The biggest addition to the lighting system was definitely the Environment Lights, implemented as
SphericalDirectionalLight. This feature allows me to illuminate the entire scene using high
dynamic range environment maps, which basically wraps the scene in a 360-degree image. I added support for
both Latitude-Longitude and Light Probe formats. One major issue with this kind of lighting is noise, so to
improve the rendering quality, I implemented importance sampling. Instead of just picking random directions
uniformly when sampling the light, my code uses a cosine-weighted distribution to prioritize directions
closer to the surface normal. This means we send more rays where they matter most. The sampled radiance is
then properly weighted to produce an unbiased lighting estimate. I also updated the ray tracing loop so that
background rays that miss all geometry sample this texture, providing a seamless backdrop that matches the
lighting.
The performance results shown below were measured on a PC with an i5-12400F processor and 16 GB of RAM. The program ran with 12 threads during the rendering phase, SIMD optimization was active, and a uniform grid acceleration structure was used. Since my program does not use the GPU, the GPU hardware is irrelevant. These results were obtained from a single run.

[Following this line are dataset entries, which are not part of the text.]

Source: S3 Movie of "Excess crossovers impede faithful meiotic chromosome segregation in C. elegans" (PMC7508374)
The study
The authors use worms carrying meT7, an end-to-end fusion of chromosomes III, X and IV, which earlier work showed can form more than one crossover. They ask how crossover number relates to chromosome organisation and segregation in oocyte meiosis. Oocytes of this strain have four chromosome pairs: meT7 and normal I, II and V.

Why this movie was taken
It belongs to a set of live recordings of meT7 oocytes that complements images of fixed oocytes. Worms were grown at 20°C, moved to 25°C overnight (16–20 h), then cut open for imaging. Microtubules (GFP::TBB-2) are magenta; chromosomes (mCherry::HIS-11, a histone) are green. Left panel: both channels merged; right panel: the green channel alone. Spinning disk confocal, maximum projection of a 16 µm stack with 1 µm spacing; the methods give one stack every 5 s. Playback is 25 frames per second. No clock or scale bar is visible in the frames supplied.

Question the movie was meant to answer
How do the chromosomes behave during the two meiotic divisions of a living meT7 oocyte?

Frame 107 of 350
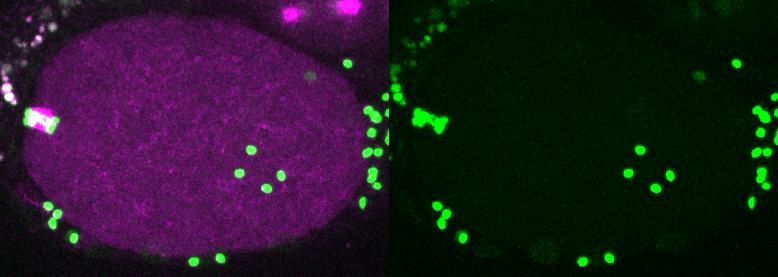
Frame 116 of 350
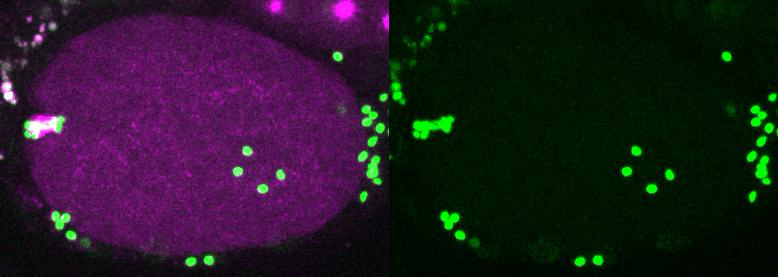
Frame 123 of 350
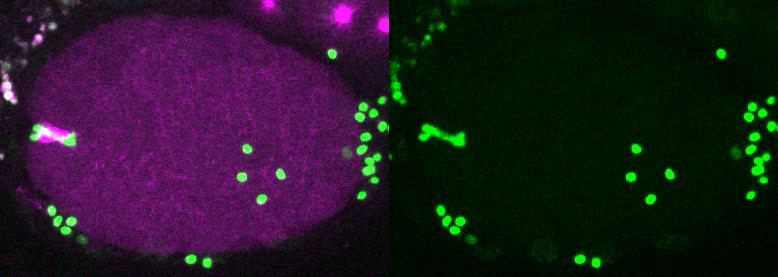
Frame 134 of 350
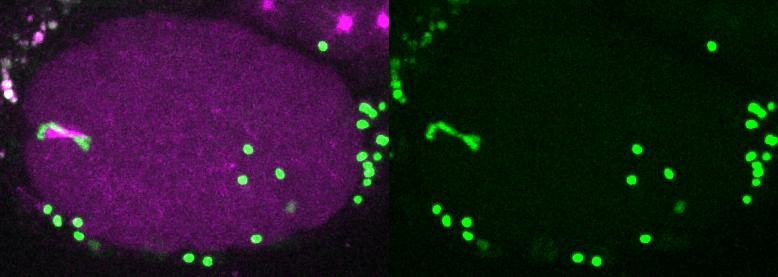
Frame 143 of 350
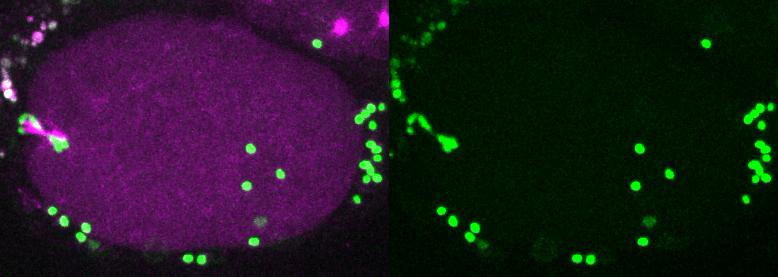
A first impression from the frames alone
One chromatin bridge lasts through anaphase I and resolves near its inner end, leaving a tapered rod on the outer set. Seen: one HIS-11 strand joins the sets from about frame 100 and stays continuous while the spindle turns (107, 116, 123, 134). It thins most beside the inner set (134–143) and is no longer distinct by about 150–160. A dense tapered rod then points from the outer set toward a block in the inner set. Established: anaphase I needs cohesin removed from the correct arms, and extra crossovers create domains where one cleaved region does not release the homologs. Inference: rod and block are the two meT7 copies, and the last link was near one end rather than midway. The asymmetry and the single strand are more specific than 'lagging chromatin'. Unequal breakage, or elastic recoil after release, could give the same shape.

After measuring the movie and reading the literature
Bridge between fused chromosomes stretches thin, then parts
In one worm egg the two copies of a triple-length fused chromosome stay joined by a strand during the first division and later part, as the authors already show for this same egg, and the off-centre look of the last link does not reveal where along the chromosome it lies.

When homologous chromosomes part in the first oocyte division, every link between them must be released. The triple fusion meT7 often makes more than one crossover, and its copies can stay joined. In this single oocyte they do. Where on meT7 the last link lies, and what holds or releases it, cannot be tested: no locus, cohesin or nuclease was imaged.

From the start of segregation (frame 88) histone signal joins the outer set, bound for the polar body, to the inner set. The chromatin lengthens from 38 to 71 pixels and its thinnest section falls about tenfold by 138-143. The first reader saw this, but three points need narrowing. A single strand is resolved only from about frame 124; before that the link is broad, near saturation, and could be two strands. Loss cannot be timed closely: against unconnected sperm pairs the link is supported at 138-148 (7-9 of 11 frames), doubtful at 149-163, and undetected from 164 (0-1 of 14). The result at 156-163 swings from 1 to 6 of 8 with threshold. The same test finds the known tether in S1 in 34-38 of 41 frames. And 'near the inner end' describes shape: by signal the neck divides the chromatin near half.

Rod and block are probably the two meT7 copies. They hold a median 49% (11 frames) and 52% (5 frames) of their sets, where meT7 should be about half and any normal chromosome at most a fifth. Against an equal split, the rod's share is lower than the block's on 5 of 5 paired frames, by 4-10 points. Saturation and depth may explain that, but a modest unequal break is not excluded. The inner set later divides without a visible tether.

I expected the spindle waist to explain the off-centre neck. Measurement did not support this early on: the neck is present from about 124, yet a waist is found in only 5 of 19 frames to 142. At 143-148 they coincide in 6 of 6. The reason for the off-centre neck stays open. Neither other movie shows it (0 of 2).

The source paper already reports the event. Figure 6A row iv is this oocyte, with arrowheads on the bridge. It is one of 3 of 14 whose bridge resolves. The Discussion offers faulty cohesin release, unresolved intermediates and multi-strand crossovers, and a second fusion, mnT12, also makes bridges. What is left is a description of bridge shape in one oocyte.

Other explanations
(a) Last link at a set place near one meT7 end, defined by crossovers and cohesion domains: about 0.2. FOR: link at the rod tip and a pulled corner of the block; neck off-centre before any clear tubulin waist. AGAINST: 0 of 2 other movies show it; a holocentric chromosome dragged by any late link becomes a rod with the link at its tip; signal divides near half. The locus test could not be run.

(b) Unequal breakage: about 0.15. FOR: rod share below block share on 5 of 5 paired frames, by 4-10 points. AGAINST: no fragment seen; each piece is still about half its set; saturation and depth give the same bias.

(c) Cutting at the spindle waist or midbody, for example by LEM-3: about 0.3 as a contributor. FOR: waist and neck coincide at 143-148 in 6 of 6 frames; lem-3(RNAi) raises bridges in this strain; LEM-3 lies at the midbody and between dividing meiotic nuclei. AGAINST: no waist with the early neck (14 of 19 frames); LEM-3 not imaged.

(d) Overlap in projection or optical blur: about 0.1 at 124-148 (3-4 of 11 frames at 138-148 do not exceed unconnected sperm, depending on threshold, though gaps of 2-3 px cannot discriminate); about 0.5 at 149-163.

(e) Two parallel strands before about 123: about 0.35; dim patches in the broad link, near saturation and compression limits.

(f) Elastic recoil after release shaping the rod: cannot be excluded, but the outer chromatin was already an elongated arc at 124-142, before parting.

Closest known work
Nearest: PMC7508374 (opened; source) shows this same oocyte, its bridge, its resolution and candidate causes. Left as new: only a description of neck position and signal shares in one oocyte, with no new mechanism.
PMC3715425 (opened, passages): live imaging of joint-molecule resolution mutants shows meiosis I chromatin bridges apparently resolved in meiosis II; differs in cause and later timing.
PMC6007928 (opened, passages): LEM-3 lies between dividing meiotic nuclei and limits persistent bridges with slx-4; no fusion chromosome.
PMC5820297 (opened, passages): LEM-3 at the midbody processes bridges in embryonic mitosis; different division.
PMC5827026 (abstract opening only): Aurora B and REC-8 phosphorylation in cohesion release at anaphase I; no bridge geometry.
PMC4718638 (abstract opening only): mitotic bridges rarely break in anaphase; different system.

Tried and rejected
My first reading that the link clearly lasts to frame 163 was dropped: with thresholds 70/90/120 only 1/5/6 of 8 frames at 156-163 exceed control. My first share figures (58% and 56%) came from selected frames; all usable frames give medians of 49% and 52%, with the rod lower on 5 of 5 paired frames. The spindle waist as origin of the neck, first judged by eye, was measured and not supported before 143. Path tracing gave false end minima on 105, 108, 111 and 114-118. Automatic splitting failed on many frames in S1 and the main movie; only valid rows used. The watershed cut rod or block in two on some frames (155, 157, 161, 164); shares use whole objects only. Literature searches gave no closer paper than the source.

| Scene | Json parse and prepare time (ms) | Render time (ms) |
|---|---|---|
| teapot_roughness.exr | 74 | 1194789 |
| cube_directional.png | 9 | 37 |
| cube_point.png | 5 | 36 |
| cube_point_hdr.exr | 5 | 36 |
| dragon_new_with_spot.png | 517 | 606 |
| dragon_spot_light_msaa.png | 1108 | 4138 |
| empty_environment_latlong.exr | 8 | 6 |
| empty_environment_light_probe.exr | 7 | 6 |
| glass_sphere_env.exr | 38 | 35 |
| head_env_light.exr | 145 | 3109 |
| mirror_sphere_env.exr | 37 | 16 |
| sphere_env_light.exr | 8 | 22808 |
| sphere_point_hdr_texture.exr | 37 | 19 |
| audi-tt-glacier.exr | 1086 | 82784 |
| audi-tt-pisa.exr | 1084 | 84985 |
| VeachAjar.exr | 427 | 4908 |
Overall, I'm pretty happy with the new features, especially the fact that EXR textures work and the tone mapping pipeline is actually functional. It really makes the lighting look way better than the simple clamping we did before. Unfortunately, the tone mapping results don't look correct to me; some colors feel a bit off. I'm planning to dig into this problem and fix it as soon as possible.